**Record set:**
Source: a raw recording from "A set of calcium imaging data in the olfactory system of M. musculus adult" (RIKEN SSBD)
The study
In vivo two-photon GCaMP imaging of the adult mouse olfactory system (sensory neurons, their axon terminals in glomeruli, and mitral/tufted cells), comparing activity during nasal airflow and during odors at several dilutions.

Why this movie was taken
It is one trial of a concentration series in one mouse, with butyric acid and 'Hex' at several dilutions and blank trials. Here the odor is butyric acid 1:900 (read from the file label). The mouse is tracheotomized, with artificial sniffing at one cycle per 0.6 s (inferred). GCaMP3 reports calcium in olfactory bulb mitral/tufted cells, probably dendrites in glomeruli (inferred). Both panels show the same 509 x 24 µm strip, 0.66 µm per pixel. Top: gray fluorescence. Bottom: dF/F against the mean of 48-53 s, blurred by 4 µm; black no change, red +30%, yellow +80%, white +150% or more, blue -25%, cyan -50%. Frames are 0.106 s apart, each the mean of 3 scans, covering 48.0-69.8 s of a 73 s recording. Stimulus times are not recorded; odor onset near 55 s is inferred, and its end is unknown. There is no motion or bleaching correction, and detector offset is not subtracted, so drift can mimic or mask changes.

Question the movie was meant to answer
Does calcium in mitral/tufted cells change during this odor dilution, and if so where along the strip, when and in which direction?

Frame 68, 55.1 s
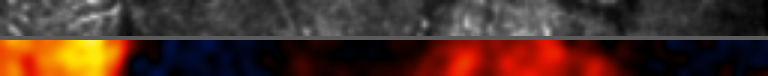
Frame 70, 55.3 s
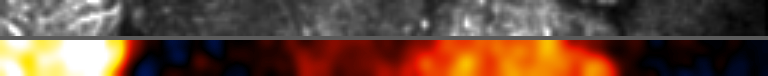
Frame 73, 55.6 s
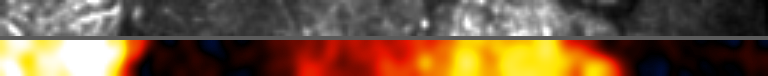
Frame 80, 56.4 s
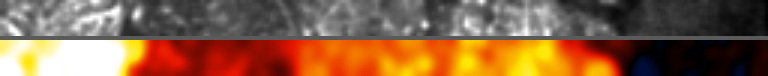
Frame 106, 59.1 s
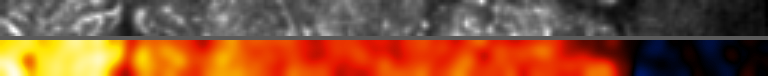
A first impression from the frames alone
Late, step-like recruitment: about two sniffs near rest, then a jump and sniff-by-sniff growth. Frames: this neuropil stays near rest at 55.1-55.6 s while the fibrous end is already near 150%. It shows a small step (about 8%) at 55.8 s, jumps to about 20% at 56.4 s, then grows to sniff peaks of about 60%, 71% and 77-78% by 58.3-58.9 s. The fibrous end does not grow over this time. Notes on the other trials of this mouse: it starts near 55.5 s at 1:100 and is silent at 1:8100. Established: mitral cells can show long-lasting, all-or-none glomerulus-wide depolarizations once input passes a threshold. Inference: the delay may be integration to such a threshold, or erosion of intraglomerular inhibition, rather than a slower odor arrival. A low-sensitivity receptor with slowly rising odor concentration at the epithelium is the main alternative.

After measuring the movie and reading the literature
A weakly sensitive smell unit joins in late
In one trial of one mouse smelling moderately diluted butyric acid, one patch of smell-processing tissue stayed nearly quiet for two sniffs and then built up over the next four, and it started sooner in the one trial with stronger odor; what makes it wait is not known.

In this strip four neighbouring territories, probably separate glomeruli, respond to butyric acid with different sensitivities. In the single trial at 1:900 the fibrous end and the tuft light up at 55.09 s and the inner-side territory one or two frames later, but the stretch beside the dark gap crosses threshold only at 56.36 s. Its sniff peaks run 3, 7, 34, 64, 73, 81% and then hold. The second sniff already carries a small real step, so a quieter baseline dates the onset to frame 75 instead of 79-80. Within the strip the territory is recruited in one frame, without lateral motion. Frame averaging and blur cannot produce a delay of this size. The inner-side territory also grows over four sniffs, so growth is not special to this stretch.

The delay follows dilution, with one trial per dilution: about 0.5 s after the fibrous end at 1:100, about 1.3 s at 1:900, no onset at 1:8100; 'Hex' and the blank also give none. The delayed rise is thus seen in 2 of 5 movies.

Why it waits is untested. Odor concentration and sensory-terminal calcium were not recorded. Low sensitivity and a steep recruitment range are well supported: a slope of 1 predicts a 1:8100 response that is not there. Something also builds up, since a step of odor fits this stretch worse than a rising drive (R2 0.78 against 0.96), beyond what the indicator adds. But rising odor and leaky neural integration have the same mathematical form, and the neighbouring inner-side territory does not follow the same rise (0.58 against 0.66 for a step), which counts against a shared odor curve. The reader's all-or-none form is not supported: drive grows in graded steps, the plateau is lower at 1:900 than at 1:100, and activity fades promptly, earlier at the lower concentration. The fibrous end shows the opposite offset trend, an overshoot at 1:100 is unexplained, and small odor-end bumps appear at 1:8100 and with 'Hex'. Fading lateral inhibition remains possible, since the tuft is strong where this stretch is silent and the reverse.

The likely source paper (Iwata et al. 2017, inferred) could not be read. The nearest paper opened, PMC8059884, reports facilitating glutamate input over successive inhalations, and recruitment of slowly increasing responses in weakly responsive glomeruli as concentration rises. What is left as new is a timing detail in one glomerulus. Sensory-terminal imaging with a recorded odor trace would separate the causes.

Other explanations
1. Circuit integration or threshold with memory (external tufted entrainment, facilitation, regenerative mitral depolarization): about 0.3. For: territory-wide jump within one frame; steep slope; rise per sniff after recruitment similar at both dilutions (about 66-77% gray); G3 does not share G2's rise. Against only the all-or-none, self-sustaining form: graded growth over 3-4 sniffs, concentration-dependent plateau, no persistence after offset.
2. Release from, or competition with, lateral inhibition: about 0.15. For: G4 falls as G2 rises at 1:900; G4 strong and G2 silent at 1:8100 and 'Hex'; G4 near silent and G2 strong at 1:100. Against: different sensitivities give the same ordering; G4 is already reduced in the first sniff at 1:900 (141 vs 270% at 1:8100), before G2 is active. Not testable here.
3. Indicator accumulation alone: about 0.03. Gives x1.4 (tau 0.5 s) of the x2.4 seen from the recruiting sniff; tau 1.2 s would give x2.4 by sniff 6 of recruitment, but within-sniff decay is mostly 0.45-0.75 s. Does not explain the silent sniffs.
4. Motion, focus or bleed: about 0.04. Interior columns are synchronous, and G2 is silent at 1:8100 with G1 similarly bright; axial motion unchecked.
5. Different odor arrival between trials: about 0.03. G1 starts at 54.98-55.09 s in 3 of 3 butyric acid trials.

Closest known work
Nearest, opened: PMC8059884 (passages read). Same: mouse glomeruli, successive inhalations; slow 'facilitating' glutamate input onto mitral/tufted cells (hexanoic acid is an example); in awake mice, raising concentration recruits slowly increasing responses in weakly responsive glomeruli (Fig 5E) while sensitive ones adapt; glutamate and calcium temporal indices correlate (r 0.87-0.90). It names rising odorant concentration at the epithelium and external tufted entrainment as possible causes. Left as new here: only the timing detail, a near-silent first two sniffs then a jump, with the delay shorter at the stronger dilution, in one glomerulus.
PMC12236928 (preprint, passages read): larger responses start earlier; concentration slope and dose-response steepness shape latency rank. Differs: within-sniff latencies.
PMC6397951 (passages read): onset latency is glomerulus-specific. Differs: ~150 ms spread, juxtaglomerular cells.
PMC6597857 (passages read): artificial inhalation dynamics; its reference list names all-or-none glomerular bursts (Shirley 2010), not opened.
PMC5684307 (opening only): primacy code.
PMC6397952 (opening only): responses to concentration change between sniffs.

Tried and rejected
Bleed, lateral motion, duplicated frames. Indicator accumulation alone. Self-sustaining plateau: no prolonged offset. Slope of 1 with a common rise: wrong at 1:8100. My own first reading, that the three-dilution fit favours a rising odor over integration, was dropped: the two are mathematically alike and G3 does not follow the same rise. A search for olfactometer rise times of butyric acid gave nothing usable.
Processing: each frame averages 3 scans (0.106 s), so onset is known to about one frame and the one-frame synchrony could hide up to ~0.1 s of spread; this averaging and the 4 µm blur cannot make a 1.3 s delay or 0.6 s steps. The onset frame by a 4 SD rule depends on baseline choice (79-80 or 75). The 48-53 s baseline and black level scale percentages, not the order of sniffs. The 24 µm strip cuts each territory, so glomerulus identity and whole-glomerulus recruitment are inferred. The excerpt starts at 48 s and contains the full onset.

**Aim of the task:**
Identify all lines in the records above with the word "during".

**Your solution:**
In vivo two-photon GCaMP imaging of the adult mouse olfactory system (sensory neurons, their axon terminals in glomeruli, and mitral/tufted cells), comparing activity during nasal airflow and during odors at several dilutions.
Does calcium in mitral/tufted cells change during this odor dilution, and if so where along the strip, when and in which direction?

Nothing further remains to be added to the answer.